Kleermaker Shekho behoort tot de ruim 11.000 vluchtelingen die de afgelopen decennia werden begeleid door een van de vrijwillige adviseurs van Emplooi, onder wie veel gepensioneerde managers en oud-ondernemers. In naaitatelier De Ster, in het centrum van Doetinchem, vertelt hij zijn verhaal. Intussen helpt zijn vrouw Fatima (34), die twee dagen per week in de zaak meedraait, binnenkomende klanten.

Shekho groeit op in een dorp in het noordoosten van Syrië, waar zijn vader katoen en graan verbouwt. Hij volgt een elektronicaopleiding, maar vindt geen werk in die richting. Wel werkt hij in totaal zo’n anderhalf jaar in verscheidene baantjes in de textielsector, onder meer in Kamisli en Damascus.

Ondernemerscursus

Nadat hij in 1997 in Nederland asiel heeft aangevraagd, komt Shekho een aantal jaren niet in aanmerking voor studie of een vaste baan. Dat verandert als hij in 2002 een verblijfsvergunning krijgt. Het gezin –vader, moeder en drie zonen– verhuist van Nieuweschans naar Lobith, waar Shekho werk moet zien te vinden.

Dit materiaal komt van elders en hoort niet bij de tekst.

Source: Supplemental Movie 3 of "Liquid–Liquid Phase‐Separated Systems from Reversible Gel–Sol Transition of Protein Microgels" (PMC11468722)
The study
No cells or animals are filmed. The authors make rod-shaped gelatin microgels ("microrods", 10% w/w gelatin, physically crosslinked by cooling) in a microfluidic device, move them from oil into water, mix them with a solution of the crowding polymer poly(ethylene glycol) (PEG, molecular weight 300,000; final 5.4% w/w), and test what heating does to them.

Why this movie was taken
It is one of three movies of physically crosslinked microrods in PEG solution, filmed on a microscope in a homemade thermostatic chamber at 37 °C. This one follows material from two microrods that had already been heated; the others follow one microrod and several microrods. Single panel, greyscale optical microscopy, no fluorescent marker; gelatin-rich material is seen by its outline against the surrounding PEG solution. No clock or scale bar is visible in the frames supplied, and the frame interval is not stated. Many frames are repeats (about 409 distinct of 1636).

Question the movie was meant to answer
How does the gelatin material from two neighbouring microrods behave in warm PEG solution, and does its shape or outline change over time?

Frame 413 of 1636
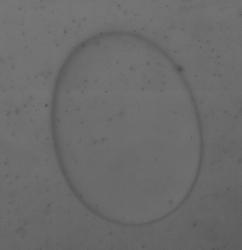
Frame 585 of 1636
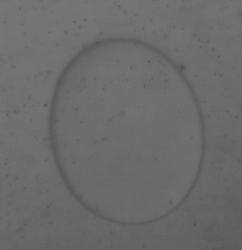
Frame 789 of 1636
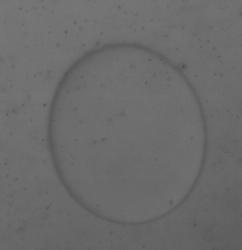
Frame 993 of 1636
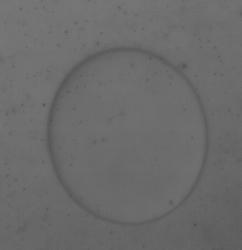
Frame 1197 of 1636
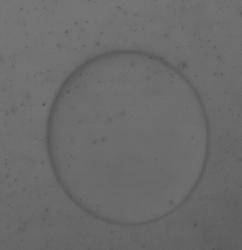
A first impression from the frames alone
The projected area falls less than an axisymmetric, constant-volume liquid drop should allow. Seen: from frame 413 to 1605 the droplet goes from about a third longer than broad to about 5% longer, while the interval changes in the notes add up to an area loss of only about 2–3%. Known geometry: a prolate body of revolution at constant volume loses area as the cube root of its aspect ratio, which predicts about 7–8% here. A fixed image stretch cancels out of this comparison. A rough capsule estimate for frame 1 gives the same mismatch, about 17% expected against about 8% seen. Inference: the third dimension is not following simple rounding. The droplet may be flattened, by settling on the floor or by a shallow chamber, so that it relaxes almost in two dimensions; it may sag while it rounds; or it may take up several percent of its volume as water from the PEG phase. This qualifies the summary's reading that the area loss simply fits thickening, and it matters for any interfacial tension or viscosity taken from the outline.

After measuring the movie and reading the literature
Merging gelatin droplets may sag as they round
As two melted gelatin droplets merge and round up, their outline shrinks less than half as much as a round, constant-volume drop should, probably because the drop sags or spreads on the floor, though its depth was never seen and swelling or tilt may contribute.

No side view, density or tension measurement exists, so the depth of this drop is inferred throughout.

What is seen is clear. When two liquid drops merge and round up at constant volume with a round cross-section, the outline area should fall as the cube root of the aspect ratio. In this one fusion it does not. Between frames 413 and 1605 the aspect ratio falls from 1.335 to 1.052 and the area by 3.2%, against 7.6% expected. From frame 1 the loss is 8.3% against 14.9%. The gap is well above noise and is not a focus effect. The first reader's observation is confirmed.

The cause is less certain. Purely two-dimensional relaxation fits as badly as the prolate rule, and rods and droplets overlap at different depths, so a shallow chamber is unlikely. The best reading is a drop flattened on the floor. All three filmed final droplets, from one, two and four rods, are consistent with this. The single rod, with no partner, gives a disc 12-13% too large, or 8-9% after a swelling allowance, and four rods about 21-27%. A sessile-drop model links these sizes. Small droplets in Fig. 3c show no excess.

Several results weaken a gravity-only story. A same-movie comparison of the four-rod drop with three partly visible neighbours gives diameter ratios of 1.60-1.74; flattening predicts 1.66-1.69, but constant shape predicts 1.59, and two of the six values lie close to it. In Fig. S3iii two visible rods end as a disc several times too large, far beyond weight alone. Wetting, water uptake or unseen rods must act there. The small droplets lose apparent volume, so volume is not conserved in this material. The single rod gains about 20% in apparent volume before it melts, while a rod in Movie 2 grows only slightly.

The reader also missed a rival. The two droplets overlap in projection before fusing, so one may have ridden on the other. A fixed 35-degree tilt fits the movie to 0.16% with one parameter, and the upper rim sharpens with time. Tilt cannot explain the single rod, but may contribute here.

The paper does not discuss any of this and calls the droplets spherical. Gravity flattening of condensates is already known and used to measure tension (PMC10663989). The result is a caution for anyone reading volume or tension from these outlines, and a new case of a known effect.

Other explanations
(a) Out-of-plane tilt, one droplet riding on the other (main cause about 20%; contributor about 45%). For: the circles overlap before fusion, a tilt of about 49 degrees if touching spheres; a fixed 35-degree tilt fits to 0.16% with one parameter, better than a free exponent; the upper-left rim is broader and sharpens from 8 to 6.25 px. Against: it cannot explain the single-rod excess (n=1). The product-over-parents volume, 1.09 (90% range 1.02-1.16), is also weakly against.

(b) Water uptake alone (about 15%). For: the single rod grows about 20% in apparent volume before melting (n=1); Movie 1's disc grows about 1-3% more in area after rounding; Fig. S3iii ends very large. Against: steady uptake with a prolate shape fits nine times worse than the best fit. A slowing uptake would fit better and is not excluded. The clean contour in Movie 2 (right-hand rod) shows only about 2% growth in length and width over frames 400-901.

(c) Purely 2D relaxation in a shallow chamber (about 3%). Against: the 2D law fits as badly as prolate; rods and droplets overlap at different depths. The Methods give a 96-well plate for stills but no chamber depth for the videos.

(d) Focus or segmentation artefact (about 2%). Against: the outline error needed exceeds any measured line-width change.

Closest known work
PMC10663989 (opened, passages only) is the nearest paper: condensates resting on a floor are flattened by gravity above a capillary length, and fitting side views gives surface tension; it quotes 0.1-100 uN/m and cites earlier gravity-deformation work (Ijavi et al., not found by search). Same: gravity flattening of a soft protein-rich drop. Different: static side-on Ddx4 drops, against a top view of fusing gelatin drops in PEG with depth unseen. What is left as new is only the top-view area against aspect-ratio readout in one fusion.
PMC8514506 (not opened; abstract): fusion dynamics of condensates; from the abstract, not this area budget.
PMC11468722 (source, opened): fusion and rounding only.

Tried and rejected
- First single-rod contour was biased outward on one side; a gradient edge gave the same trend.
- Automatic contour of the lower-left rod in Movie 2 jumped to a neighbour and was discarded; line profiles used.
- Prolate, 2D and prolate-plus-steady-growth rejected on fit.
- Focus artefact rejected.
- The earlier idea that one Bond number explains all sizes is withdrawn: the same-movie check is only weakly supportive and Fig. S3iii is far too wide for it.
- Unreliable fits of the right-hand neighbour, and of the top-left one at frame 1501, were not used.

Als hij het inburgeringstraject heeft doorlopen, besluit de Syrische vluchteling een naaiatelier te beginnen. Hij volgt gedurende drie maanden een ondernemerscursus bij het Instituut voor het Midden- en Kleinbedrijf (IMK) in Arnhem en schrijft een bedrijfsplan. De gemeente Lobith biedt hem een starterslening van 15.000 euro.

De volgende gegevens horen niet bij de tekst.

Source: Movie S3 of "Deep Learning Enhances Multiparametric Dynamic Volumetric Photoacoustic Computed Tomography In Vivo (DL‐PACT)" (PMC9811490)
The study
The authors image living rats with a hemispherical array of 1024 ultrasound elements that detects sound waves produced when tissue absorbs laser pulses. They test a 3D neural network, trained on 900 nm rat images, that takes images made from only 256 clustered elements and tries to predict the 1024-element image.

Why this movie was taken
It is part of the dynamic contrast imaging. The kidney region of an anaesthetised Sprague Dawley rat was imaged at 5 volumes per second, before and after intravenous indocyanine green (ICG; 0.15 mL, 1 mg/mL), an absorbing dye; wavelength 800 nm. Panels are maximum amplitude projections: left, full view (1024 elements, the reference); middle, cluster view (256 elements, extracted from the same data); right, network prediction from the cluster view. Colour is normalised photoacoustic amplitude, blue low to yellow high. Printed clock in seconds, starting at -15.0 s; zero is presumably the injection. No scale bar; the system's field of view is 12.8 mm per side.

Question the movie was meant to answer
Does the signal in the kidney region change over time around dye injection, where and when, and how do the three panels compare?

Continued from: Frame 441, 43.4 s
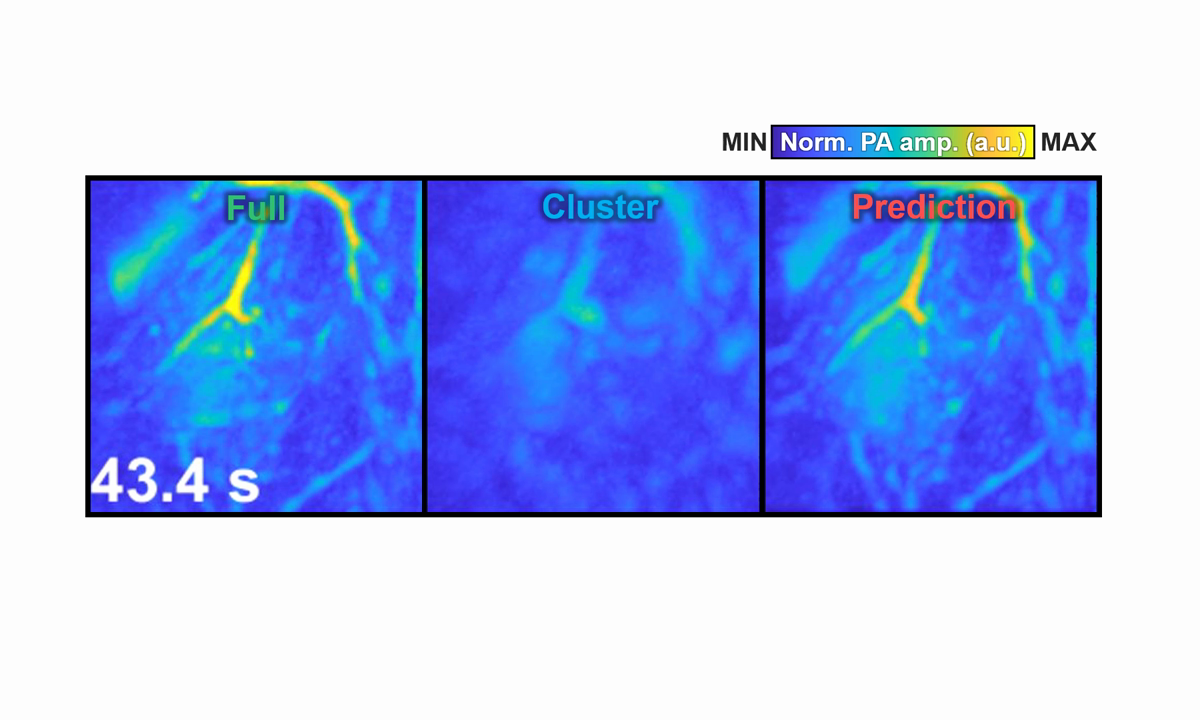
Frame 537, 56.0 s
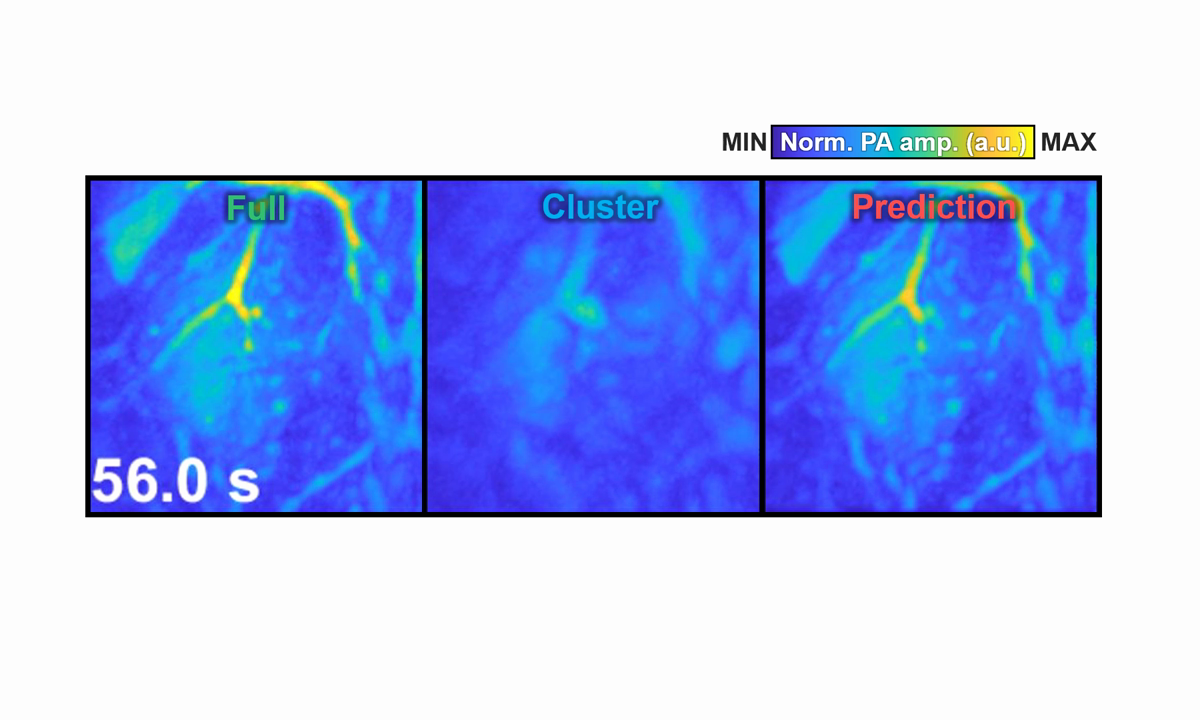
Dye is probably still moving slowly from blood to liver, under much larger but brief breathing effects. Between breaths the liver's brightest part rises further while the upper neighbouring vessel keeps falling and the kidney drifts down only slightly. That opposite movement favours retention in hepatocytes over dye in sinusoidal blood, though it does not prove it.

Breaths continue about every 1.2 to 1.3 s. The fork fades at 44.8 and 47.4 s, and the liver narrows while bands cross the kidney at 49.8 and 55.0 s; each reverses within a few volumes. The two appearances alternate across successive breaths, so they probably show the same movement sampled at different points.

At about 55.4 s, just after a breath, the fork settles about 0.1 mm to one side, if each panel spans 12.8 mm, and has not returned by 56.0 s. The liver's outline and brightness change with it, so part of its level at the end of this interval is positional.

Two patches along the large vessel's former lower course, toward the edge of the field, have also brightened gradually. They could be another organ or a slowly filling bed; the movie does not identify them.

The prediction follows the fork's losses, the shift and the patches, but again draws a smooth kidney at 49.8 s. The cluster view shows the liver only faintly, and no clear bands.

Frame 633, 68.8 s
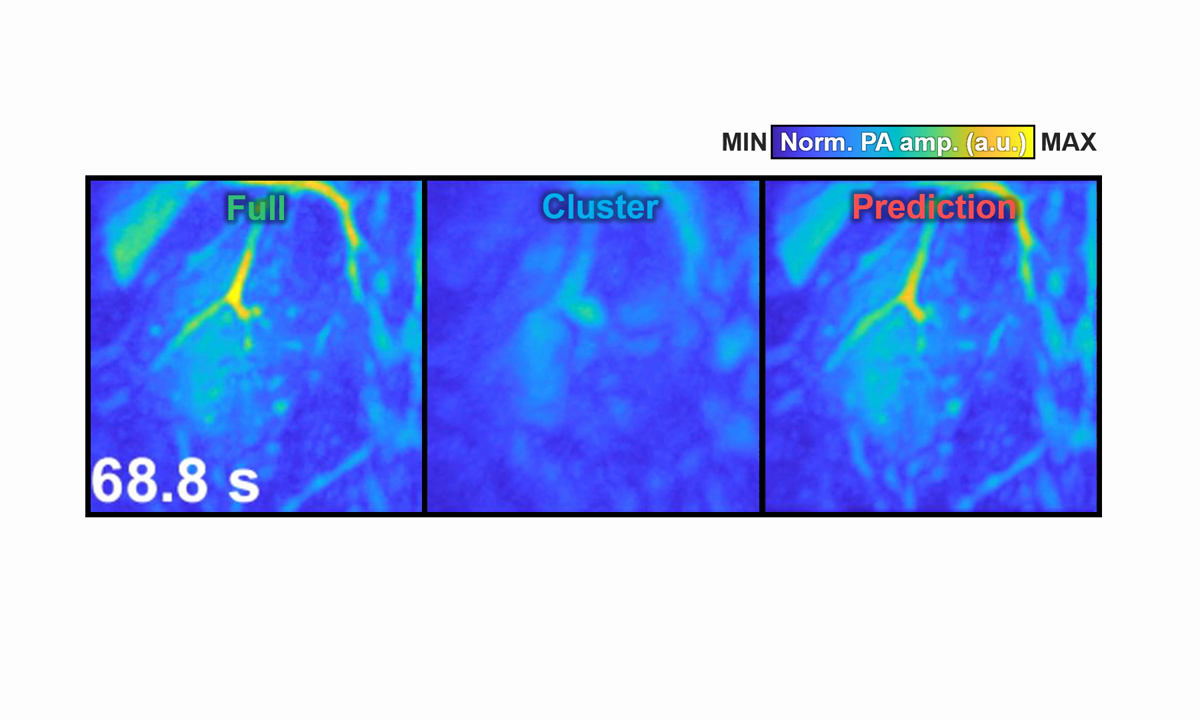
The liver keeps gaining dye signal while the vessels lose it. In the resting position after 56.0 s, with the organs no longer shifting, the liver's brightest part rises further to about two thirds of the display range, and the upper neighbouring vessel falls over the same time. The lasting shift near 55.4 s cannot explain a trend that continues after it. The kidney stays almost level.

This divergence favours hepatocyte uptake over dye-laden sinusoidal blood, which should fall with the vessels. It is not decisive: haemoglobin, and the skin and muscle over the kidney, could mask a loss of dye there, and no wavelength separates dye from blood.

The large vessel's lower course does not refill as a continuous band, but the patches along it are brighter than before the shift and roughly steady in this interval.

Breaths go on as before. At 60.2 and 66.4 s the liver narrows and brightens as bands cross the kidney; at 59.0, 64.0 and 65.2 s the fork fades instead. Each recovers within a fraction of a second.

The prediction keeps the steady pattern and the fork's losses, with a clearly weaker liver and smoothed kidney bands. The cluster view shows the liver only faintly, though slightly brighter than earlier.

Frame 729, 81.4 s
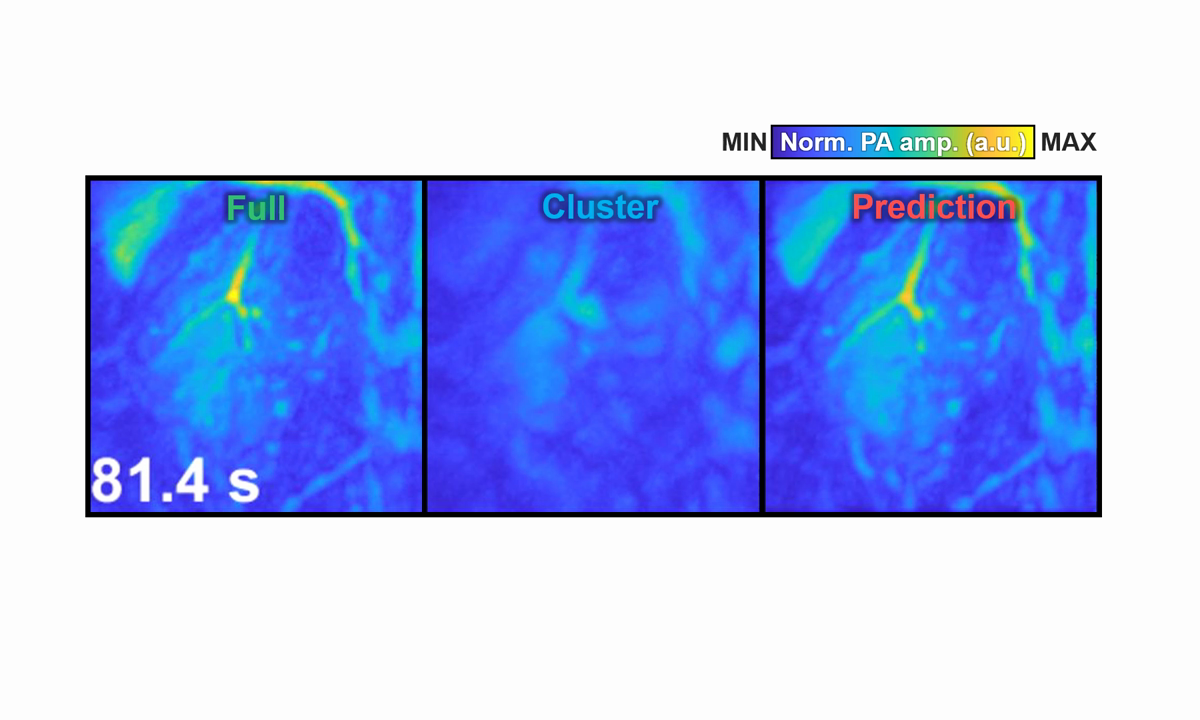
The liver still gains slowly and the vessels still lose slowly, so clearance of ICG from blood continues at a rate that is small but probably detectable here. Between breaths the liver's brightest part edges up, the oblique vessel falls a little and the upper vessel probably does too, and the kidney stays moderate. The large vessel's lower course does not refill as a band; the patches along it stay bright.

Breathing explains the departures. At 75.0 and 77.4 s the liver narrows and brightens while bands cross the kidney. At 74.0 and 80.0 s the fork nearly disappears and the liver's outline spreads. Each reverses within a few volumes. At 81.4 s the fork weakens again, especially its branch along the kidney's upper edge, while the kidney becomes patchier and the liver's outline shifts. The branch was strong at 80.6 s, so dye washout should not dim it this abruptly, and a breath is likelier.

The prediction weakens the edge branch at 81.4 s, but less than the reference, and smooths the kidney's bands. The cluster view shows a softer fork and no clear bands.

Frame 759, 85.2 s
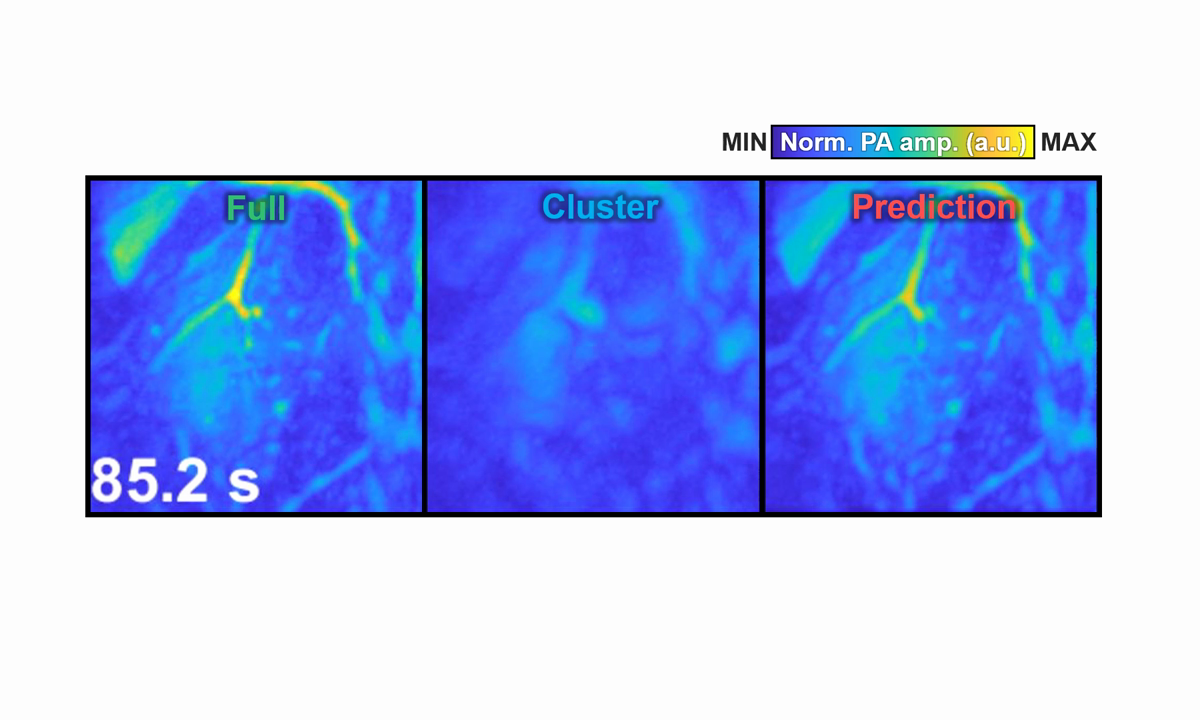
Breathing produces two distinguishable appearances of the abdominal organs here, while the dye distribution is too slow to change visibly in under 4 s. The fork's branch along the kidney's upper edge is back by 81.6 to 82.0 s. At 82.4 s, and again at 83.6 s, both stem and edge branch fade sharply; they are strong again by 82.8 s and largely back by 84.0 s. At 84.6 s the fork is strong, but the liver narrows and brightens while bands cross the kidney, and all of this reverses by 84.8 s.

Blood loss and refilling, or dye washout, would hardly reverse in so short a time. The three events come 1.0 to 1.2 s apart, close to the breathing rhythm seen throughout, so they are probably successive breaths caught at different points of the movement rather than two kinds of event. Between them, the liver keeps its raised signal and the kidney stays moderate.

The prediction follows the fork's losses and returns. At 84.6 s it narrows the liver too but leaves it much dimmer than the reference, and it omits the kidney bands. The cluster view softens the fork at 83.6 s and shows the liver only faintly.

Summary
Blood carries two absorbers here: haemoglobin throughout, and plasma-bound ICG after injection. Before zero, haemoglobin shows the forked vessel, kidney and large vessel, while breaths about every 1.2 to 1.3 s briefly disturb the organs. The large vessel's lower course then fills twice, at 4.2 to 4.4 s and again by 7.0 s, with a return to baseline near 6.2 to 6.6 s; this is probably the bolus arriving in two pulses. The kidney rises clearly at 8.8 s, peaks at about 10 to 10.6 s, and keeps most of that rise. This fits passage through vein, heart and lungs, then renal capillaries.

The fork and upper neighbouring vessel brighten from about 7 to 8 s to a plateau by about 12 to 14 s. From 19 s to the end the liver brightens, quickly to 30 s and more slowly after a pause, while the upper and oblique vessels eventually fall. That divergence favours hepatocyte uptake, although sinusoidal dye is not excluded. The kidney shows no further build-up, which fits its minor role in ICG removal. Breaths are brief and reversible, but three small shifts (about 14, 17.5 and 55.4 s) last longer, so levels across them are not strictly comparable.

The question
Yes, the signal changes, in sequence: lower vessel (4.2 s, cleared by about 10.6 s), fork and upper vessel (starting at 7 to 8 s), kidney (8.8 s, peak by 10.6 s), tissue generally (by 14 s), then liver (rising to 85.2 s). The movie answers timing and location clearly, but the cause only partly: there is one animal, no dye-free injection, one wavelength, and skin and muscle projected over the kidney.

The prediction follows this sequence, including both pulses, and restores most structure, but weakens the fork and late liver signal and smooths kidney bands (84.6 s). The cluster view carries the vessel pulses and the kidney rise as blurs, and the liver's rise only faintly.

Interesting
1. The liver gains while blood loses. From 31 to 85 s the liver's brightest part climbs from about half to two thirds of the display range as the upper vessel falls, and the trend continues after the 55.4 s shift. I am fairly confident of the divergence, less that the dye is inside hepatocytes. A blocker of hepatic uptake transporters, longer recording and spectral separation of dye from haemoglobin could test it.

2. The large vessel fills, empties and refills within 3 s, a gap that includes a volume with the organs at rest. A two-step injection or flush is my guess; interrupted venous return is another. It matters because kidney transit time depends on which pulse is counted. A logged, pump-driven injection with Doppler of the vessel could settle it.

3. Two patches along the large vessel's former lower course brighten gradually from about 30 s, more like the liver than like the vessels, with a step at the 55.4 s shift. They could be another liver lobe, gut wall or a slowly filling bed. I am confident they brighten, unsure what they are. Depth-resolved views or co-registered ultrasound could identify them.

In een huurpand in Doetinchem opent Shekho in december 2005 naaiatelier De Ster. „Ik wilde iets doen met de naam Kamisli, de stad uit de regio waar ik vandaan kwam. Maar de gemeente en het IMK adviseerden me een Nederlandse naam te kiezen.”

Met onder meer twee naaimachines, een leermachine, twee lokmachines en een zoom­machine gaat Shekho aan de slag. Hij verspreidt huis aan huis een folder in Doetinchem en adverteert in een plaatselijke krant. „De klanten kwamen gelukkig vanzelf. We repararen van alles”, zegt de kleermaker, wijzend naar de drie rekken met pantalons, jassen, jurken en zelfs een carnavalskostuum.

Als hij begin dit jaar noodgedwongen moet verkassen omdat het huurpand een andere bestemming krijgt, maakt Shekho dankbaar gebruik van de hulp van een medewerker van Emplooi. „Rond de verhuizing hadden we veel contact. Maar nog steeds kan ik op mijn begeleider terugvallen als ik niet goed weet wat ik moet doen of een bepaalde regeling niet begrijp.”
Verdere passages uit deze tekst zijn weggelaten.